Information given:
*** Block opens ***

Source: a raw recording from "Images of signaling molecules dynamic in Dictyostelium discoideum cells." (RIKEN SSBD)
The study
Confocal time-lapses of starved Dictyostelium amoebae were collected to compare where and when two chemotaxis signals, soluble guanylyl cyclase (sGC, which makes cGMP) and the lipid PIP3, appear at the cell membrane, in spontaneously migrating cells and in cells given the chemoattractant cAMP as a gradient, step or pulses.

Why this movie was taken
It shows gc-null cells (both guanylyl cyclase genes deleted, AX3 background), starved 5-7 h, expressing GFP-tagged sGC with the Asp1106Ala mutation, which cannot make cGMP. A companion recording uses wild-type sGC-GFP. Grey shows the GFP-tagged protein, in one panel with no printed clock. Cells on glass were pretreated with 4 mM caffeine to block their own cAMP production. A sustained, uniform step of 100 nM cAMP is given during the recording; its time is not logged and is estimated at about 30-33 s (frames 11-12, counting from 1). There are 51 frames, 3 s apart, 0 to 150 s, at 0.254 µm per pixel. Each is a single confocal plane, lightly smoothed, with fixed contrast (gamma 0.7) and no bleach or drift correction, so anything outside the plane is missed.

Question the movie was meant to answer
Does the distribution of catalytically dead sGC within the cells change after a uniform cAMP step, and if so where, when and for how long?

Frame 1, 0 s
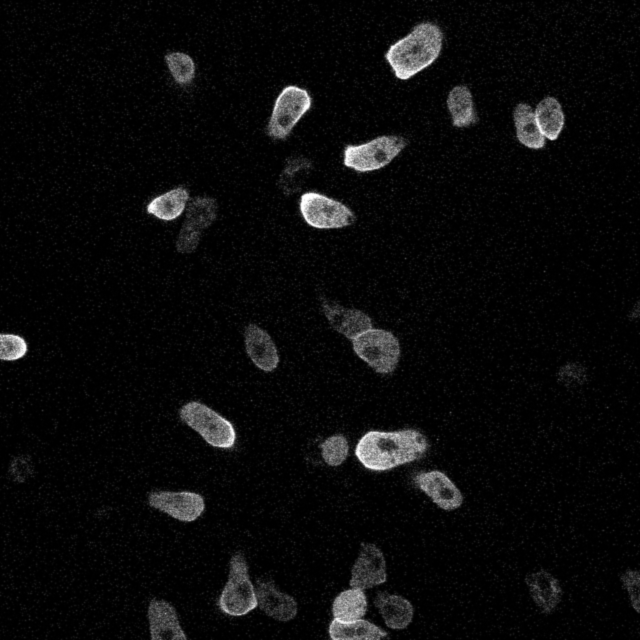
These are starved, aggregation-competent Dictyostelium amoebae, which normally read extracellular cAMP through the receptor cAR1 and its G protein. That pathway activates guanylyl cyclases, and in earlier work the resulting cGMP promotes myosin II assembly at the cell's rear and sides. Soluble GC is also known to shuttle between the cytosol and the F-actin-rich cortex, particularly at leading edges. Here both cyclase genes are deleted and the GFP-tagged sGC is catalytically dead, so the cells should make no cGMP. Any relocation must therefore be driven by upstream signals or the cortex, without cGMP feedback. Caffeine limits the cells' own cAMP relay, so the coming uniform step should be the main cue, and it carries no directional information.

Before that step, the cells are already polarized: many are elongated, with a broad end and a tapered one. Dead sGC fills the cytosol, leaves a rounded dark area that is probably the nucleus, and in the brighter cells lines the cortex most strongly around the broad end, fading toward the taper. That end is probably the front, though one frame cannot show direction. The broad ends face different ways, which argues against a shared gradient. Thus sGC can concentrate at the cortex without making cGMP. Brightness differences between cells probably reflect expression level or focal height.

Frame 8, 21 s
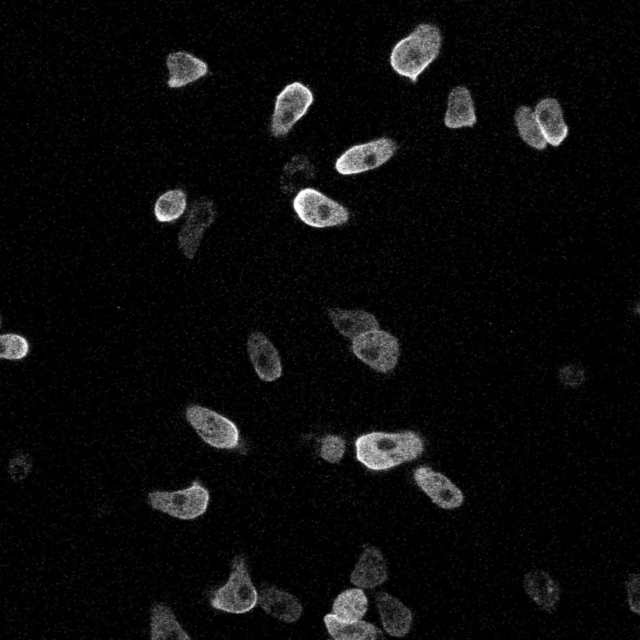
Still before the estimated cAMP step, the amoebae are crawling spontaneously, and their movement now supports the guess that the broad, sGC-lined end is the front. Several bright cells advance this end over the 21 s while the tapered end is drawn in behind. Because these fronts head in different directions, the polarity is probably set inside each cell by Ras, PI3K and actin activity rather than by a shared gradient.

Dead sGC is also enriched at the cortex of several short-lived protrusions: one small cell pushes out first on one side and then another, and others sprout new corners. A cell beside a dim neighbour instead withdraws its bright pointed tip and rounds up, losing much of that local enrichment within seconds. So the cortical pool tracks protrusion and turns over quickly, without needing cGMP. Binding to fresh F-actin would explain this, but actin is not labelled. No change is synchronized across cells, so this is the baseline for the step.

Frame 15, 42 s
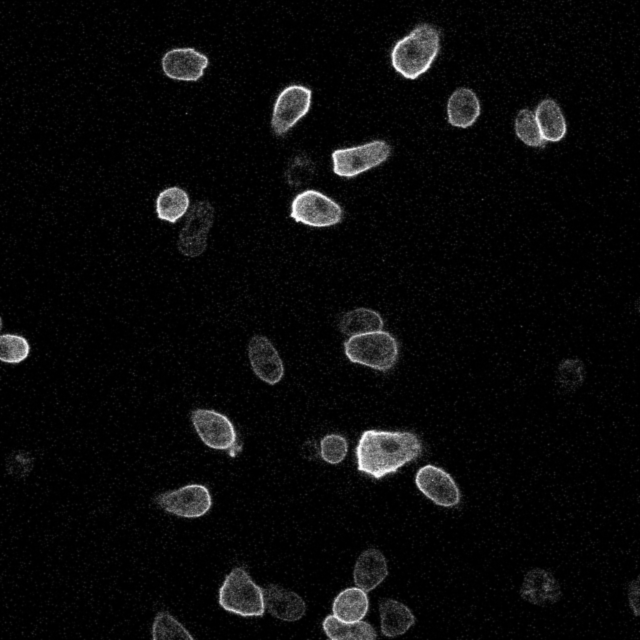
The amoebae now respond together to the uniform cAMP step: dead sGC moves from cytosol to cortex. At 30 s most still have a filled cytosol; by 36 s even cells that had almost no rim are outlined, and the rim persists at 42 s. As their interiors dim, the nucleus stands out less, pointing to redistribution of existing protein. The synchrony fits a step at about 30-33 s.

Recruitment spreads along the sides and toward the rear, as expected when cAR1 is engaged all around, but the old fronts often stay brighter and some tapered ends remain weak, so polarity is not fully erased. Several cells also draw in their tails and round up, while a few push out small corners.

Because these cells should make no cGMP, recruitment needs neither sGC's product nor its catalysis. In other work, cAMP triggers a rapid burst of cortical F-actin, which probably supplies the binding sites here.

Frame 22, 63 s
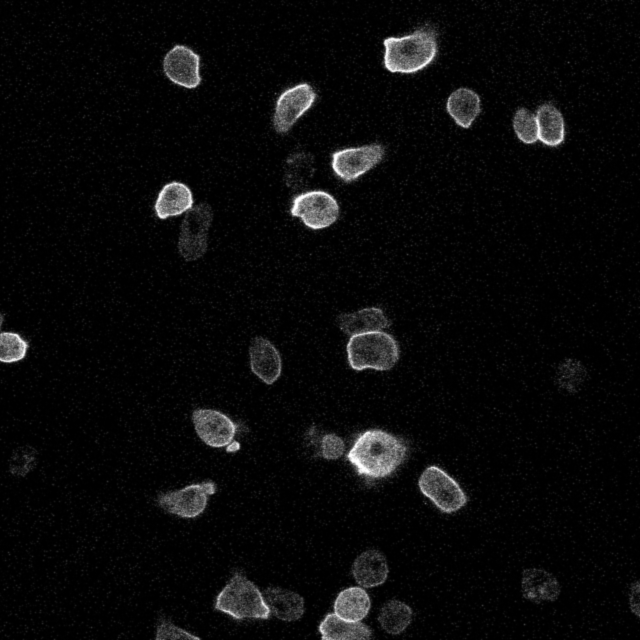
The amoebae now pass from a cell-wide response to a patchy one, although the cAMP is still there. Dead sGC is leaving parts of the cortex: the small round cell beside the brightest amoeba loses most of its sharp rim by 48-51 s, and several others keep only a weak outline on some sides. Their interiors brighten as the rim weakens, so this is release to the cytosol rather than bleaching. Release is only partial: across the field the rim-to-interior contrast falls from about 2.7 at 39-42 s to about 2.1 at 63 s, still above the 1.5 seen before the step.

What persists is often concentrated where cells push out. From about 54 s the cells become angular with little net travel, and bright sGC lines new corners, a side lobe and a small bud. In other work, F-actin after cAMP peaks within about 12 s, falls, and rises again at 20-25 s with pseudopod extension (PMC3795335), so fading and renewed actin sites could explain both release and local retention.

Neither strictly needs cGMP, but prompt release may. In the companion recording with active sGC, the rim appears at the same time yet is back near its pre-step level by about 48 s. Loss of cGMP, or of the intact catalytic site, therefore probably delays release here.

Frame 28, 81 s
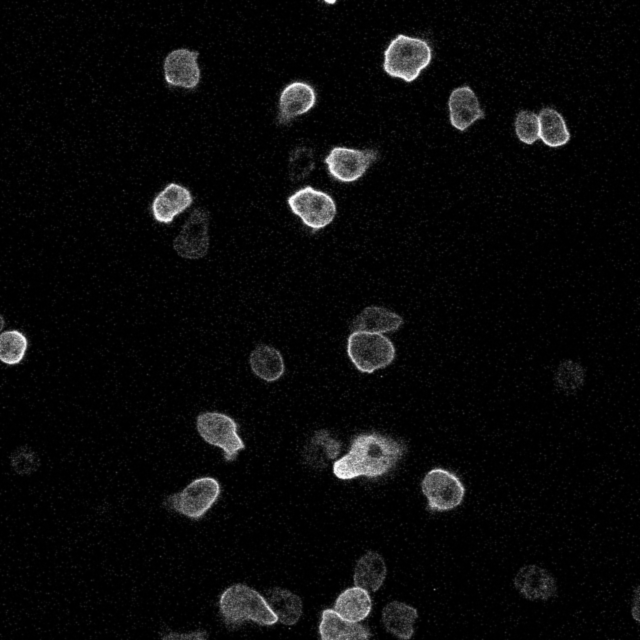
The amoebae are rebuilding local fronts under sustained cAMP, and dead sGC is redistributing with them. The brightest cell pushes a broad lobe from the corner that was already rich in sGC. It emerges at about 69-72 s and extends to 81 s, with the nucleus left behind. The lobe is bright through its interior as well as its edge, so sGC may be held in a dense actin meshwork, although membrane lying obliquely in the plane could add to this.

Another cell's side lobe widens into a rounded, sGC-lined end while its opposite taper stays dim, and two cells higher up show a similar bright-front, dim-tail pattern. Other cells remain outlined most of the way round, so release is still incomplete and uneven. Local Ras and actin feedback, not cGMP, probably picks these sites.

The bud noted at 63 s joins its neighbouring cell by 66 s, so it was probably that cell's protrusion, cut by the confocal plane.

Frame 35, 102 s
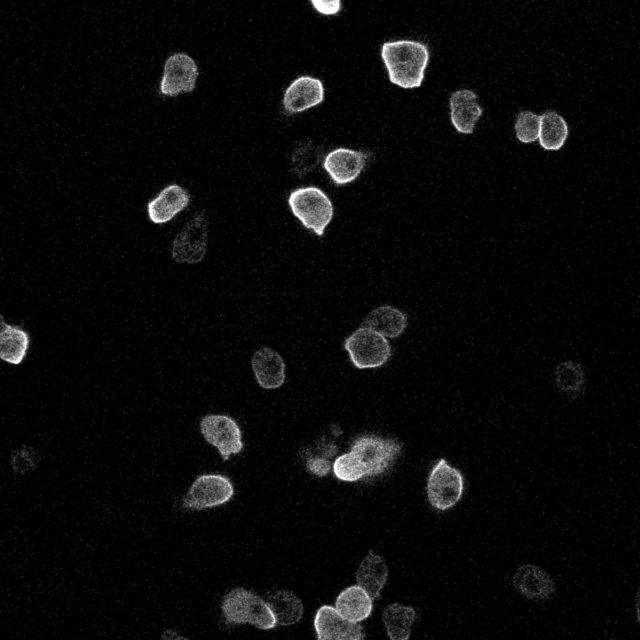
The amoebae remain in the local, protrusive phase of the response, and dead sGC follows each cell's own cortical activity with no second synchronized wave. In one bright central cell, a tiny bump at about 84 s grows into an sGC-lined point by 90-102 s. Another cell raises a pointed tip at 96-102 s on the opposite side from its earlier corner. New sites far from older ones suggest that cAMP acting all around leaves cells choosing fronts by internal Ras and actin competition.

A few cells regain net movement: one advances its sGC-lined end while drawing in its dim tail, probably by actomyosin contraction. The large bright cell that grew the lobe instead stalls, and the lobe rounds up, still sGC-rich, while its body blurs, probably shifting out of the plane.

Many cells keep a nearly complete rim about 70 s after the estimated step, so cortical retention does not require cGMP. Sustained cAMP alone does not explain it: under the same step, cells with active sGC in the companion recording lose the rim within about 15 s and show no broad rim again by 90 s. The missing cGMP or altered catalytic site probably removes a brake on cortical binding, though whether that brake acts on actin or on sGC itself is not reported here.

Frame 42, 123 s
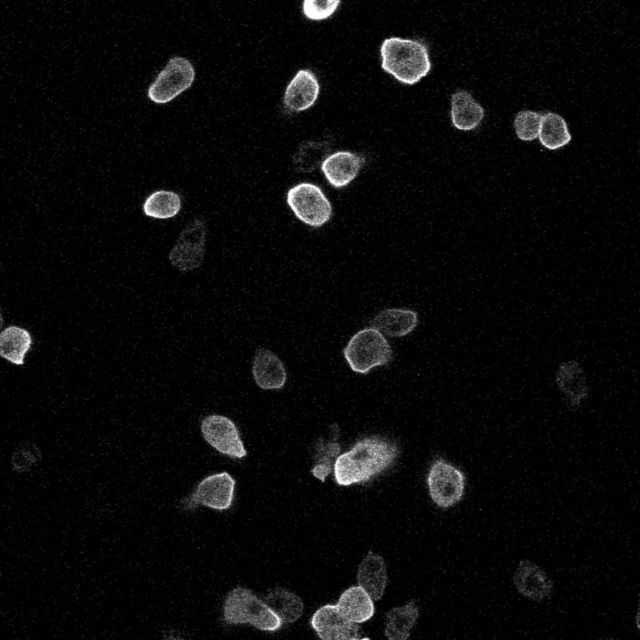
The amoebae are now sorting their competing protrusions: some points are withdrawn while other sGC-lined ends become working fronts. The bright central cell absorbs the point it had raised, which shortens from about 105 s and is gone by 120 s, and it keeps dead sGC around most of its cortex. The cell that raised a tip at 96-102 s also blunts it, but there the rim fades as the interior refills, and by 123 s its rim-to-interior contrast is close to its pre-step value. The nucleus stays sharp, so this is late release to the cytosol rather than loss of focus. The cell that had grown the bud has also returned near its pre-step contrast. Release therefore runs on each cell's own clock, from seconds to about 90 s after the step.

Elsewhere polarity is returning. The cell with an sGC-rich corner stretches steadily in that direction, a compact bright cell draws in its rear as its opposite end advances, and a dim cell elongates away from its neighbour. The large bright cell's lobe broadens and merges with its body, so its stall was temporary.

Fronts still point different ways, fitting uniform cAMP and internal Ras-actin competition. Where rims persist, actin binding sites are probably still being renewed.

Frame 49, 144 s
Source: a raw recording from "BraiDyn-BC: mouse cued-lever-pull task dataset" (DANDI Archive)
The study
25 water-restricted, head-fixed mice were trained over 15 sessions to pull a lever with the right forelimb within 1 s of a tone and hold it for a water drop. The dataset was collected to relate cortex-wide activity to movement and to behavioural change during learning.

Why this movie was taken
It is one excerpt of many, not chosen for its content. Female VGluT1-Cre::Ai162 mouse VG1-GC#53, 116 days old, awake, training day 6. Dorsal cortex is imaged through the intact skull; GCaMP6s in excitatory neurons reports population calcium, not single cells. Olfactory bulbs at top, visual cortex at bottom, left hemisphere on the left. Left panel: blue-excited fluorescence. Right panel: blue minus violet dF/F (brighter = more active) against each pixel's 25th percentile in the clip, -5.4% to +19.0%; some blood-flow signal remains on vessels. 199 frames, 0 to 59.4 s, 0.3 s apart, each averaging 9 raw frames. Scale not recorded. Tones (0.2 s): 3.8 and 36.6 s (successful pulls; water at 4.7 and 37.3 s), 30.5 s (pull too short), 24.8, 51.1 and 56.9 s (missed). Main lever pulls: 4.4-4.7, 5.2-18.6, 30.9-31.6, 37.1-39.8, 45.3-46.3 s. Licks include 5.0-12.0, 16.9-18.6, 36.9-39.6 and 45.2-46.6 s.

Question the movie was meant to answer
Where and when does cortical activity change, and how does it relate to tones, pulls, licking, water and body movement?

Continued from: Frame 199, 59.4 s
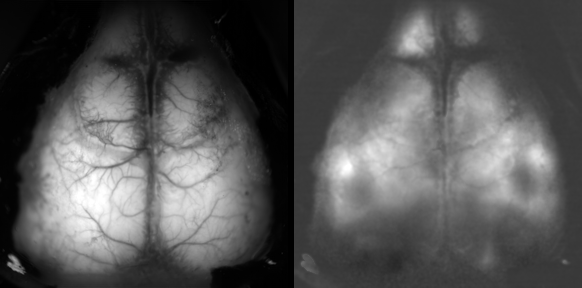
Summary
VGluT1-positive excitatory neurons alternate between broad sensorimotor activity and quieter states in which probable visual and barrel cortex often stand out. Spiking raises calcium, so GCaMP6s reports pooled activity that outlasts brief events. Activity rises cortex-wide after the first tone (4.2 s), around the first lick contact, then resolves into limb, frontal and probable mouth or face foci with pulling, water and licking. It stays raised on both sides while licking continues to 12.0 s, but has largely fallen by 13.2 s although the lever is still held, as body movement falls too, and visual cortex strengthens (14.4 to 15.6 s). A new surge accompanies licking near 17 s.

Broad responses also follow the missed tones (25.5, 51.9, 57.6 s), each of which the mouse answered by licking, the failed pull (31.2 s) and the rewarded pull (37.5 s), and accompany an untoned pull with licking (45.3 s). Limb areas often outlast frontal cortex, in two cases with brief later lever movements (19.4 to 19.7, 41.2 s), probably through repositioning and sensory feedback. Deep troughs near 3.0, 50.1 and 55.8 s precede one successful and two missed tones; the movie ends in another surge, with licking and body movement.

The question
The movie answers much of it. Excitatory activity changes in frontal, limb and lateral sensorimotor cortex of both hemispheres around every bout of licking, with or without a pull. Over 2 s periods, limb and frontal activity follows recorded body movement closely (correlation about 0.8), more than licking or lever position; visual cortex does not follow it (about 0). Quiet frontal cortex during holding (15.6 s) argues against holding alone as the driver. The untoned pull (45.3 to 46.8 s) shows that neither tone nor water is necessary, and the missed tones show that a main pull is not necessary. They do not show a response to sound alone, because licking began 0.3 to 0.5 s after each; in another session of this mouse, one missed tone without licking (18.4 s) brought only a small, brief limb rise and no mouth-area surge. Water cannot be separated from licking and pulling at 4.7 or 37.3 s. Limb dominance varies between sides, and residual blood flow limits interpretation. One clip cannot show learning.

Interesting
Retrosplenial cortex rises before several surges: at 3.3 s before the first tone, 16.5 s before licking, and 50.7 and 56.4 s before missed tones. It does not lead clearly at 24.8, 30.5 or 36.6 s. It could mark arousal or preparation from a quiet state. Confidence is moderate in the timing and low in the meaning, given the nearby sinus. Aligning many sessions to pupil and movement onsets, with violet-channel controls, would test it; silencing could test necessity.

Visual cortex often strengthens as sensorimotor drive wanes (14.4, 35.4, 43.8 s) and bursts at 48.9 s during stillness. This could reflect release from suppression, visual input or a waiting state. In voltage imaging, arousal depolarises then hyperpolarises primary visual cortex, and only hyperpolarises barrel cortex (PMC5883328). Confidence is moderate, since the lag varies and missed-tone responses can include visual cortex. Recording in darkness with body video would separate these.

The olfactory bulbs follow their own timing, staying active after licking (21.6 s), rising during stillness (29.7 s) and peaking after cortical foci (53.1 s). They still track body movement (correlation about 0.67), including that of the preceding 2 s, unlike frontal cortex. Sniffing or odour could drive mitral and tufted cells; faster sniffing does change their firing in awake mice (PMC6306510). Confidence is fairly high in the lag, low in its cause. Respiration recording and odour control would test it.

*** Block closes ***

Assignment: Each line holding "pulls" in the records should be copied out.

Problem solution:
It is one excerpt of many, not chosen for its content. Female VGluT1-Cre::Ai162 mouse VG1-GC#53, 116 days old, awake, training day 6. Dorsal cortex is imaged through the intact skull; GCaMP6s in excitatory neurons reports population calcium, not single cells. Olfactory bulbs at top, visual cortex at bottom, left hemisphere on the left. Left panel: blue-excited fluorescence. Right panel: blue minus violet dF/F (brighter = more active) against each pixel's 25th percentile in the clip, -5.4% to +19.0%; some blood-flow signal remains on vessels. 199 frames, 0 to 59.4 s, 0.3 s apart, each averaging 9 raw frames. Scale not recorded. Tones (0.2 s): 3.8 and 36.6 s (successful pulls; water at 4.7 and 37.3 s), 30.5 s (pull too short), 24.8, 51.1 and 56.9 s (missed). Main lever pulls: 4.4-4.7, 5.2-18.6, 30.9-31.6, 37.1-39.8, 45.3-46.3 s. Licks include 5.0-12.0, 16.9-18.6, 36.9-39.6 and 45.2-46.6 s.
Where and when does cortical activity change, and how does it relate to tones, pulls, licking, water and body movement?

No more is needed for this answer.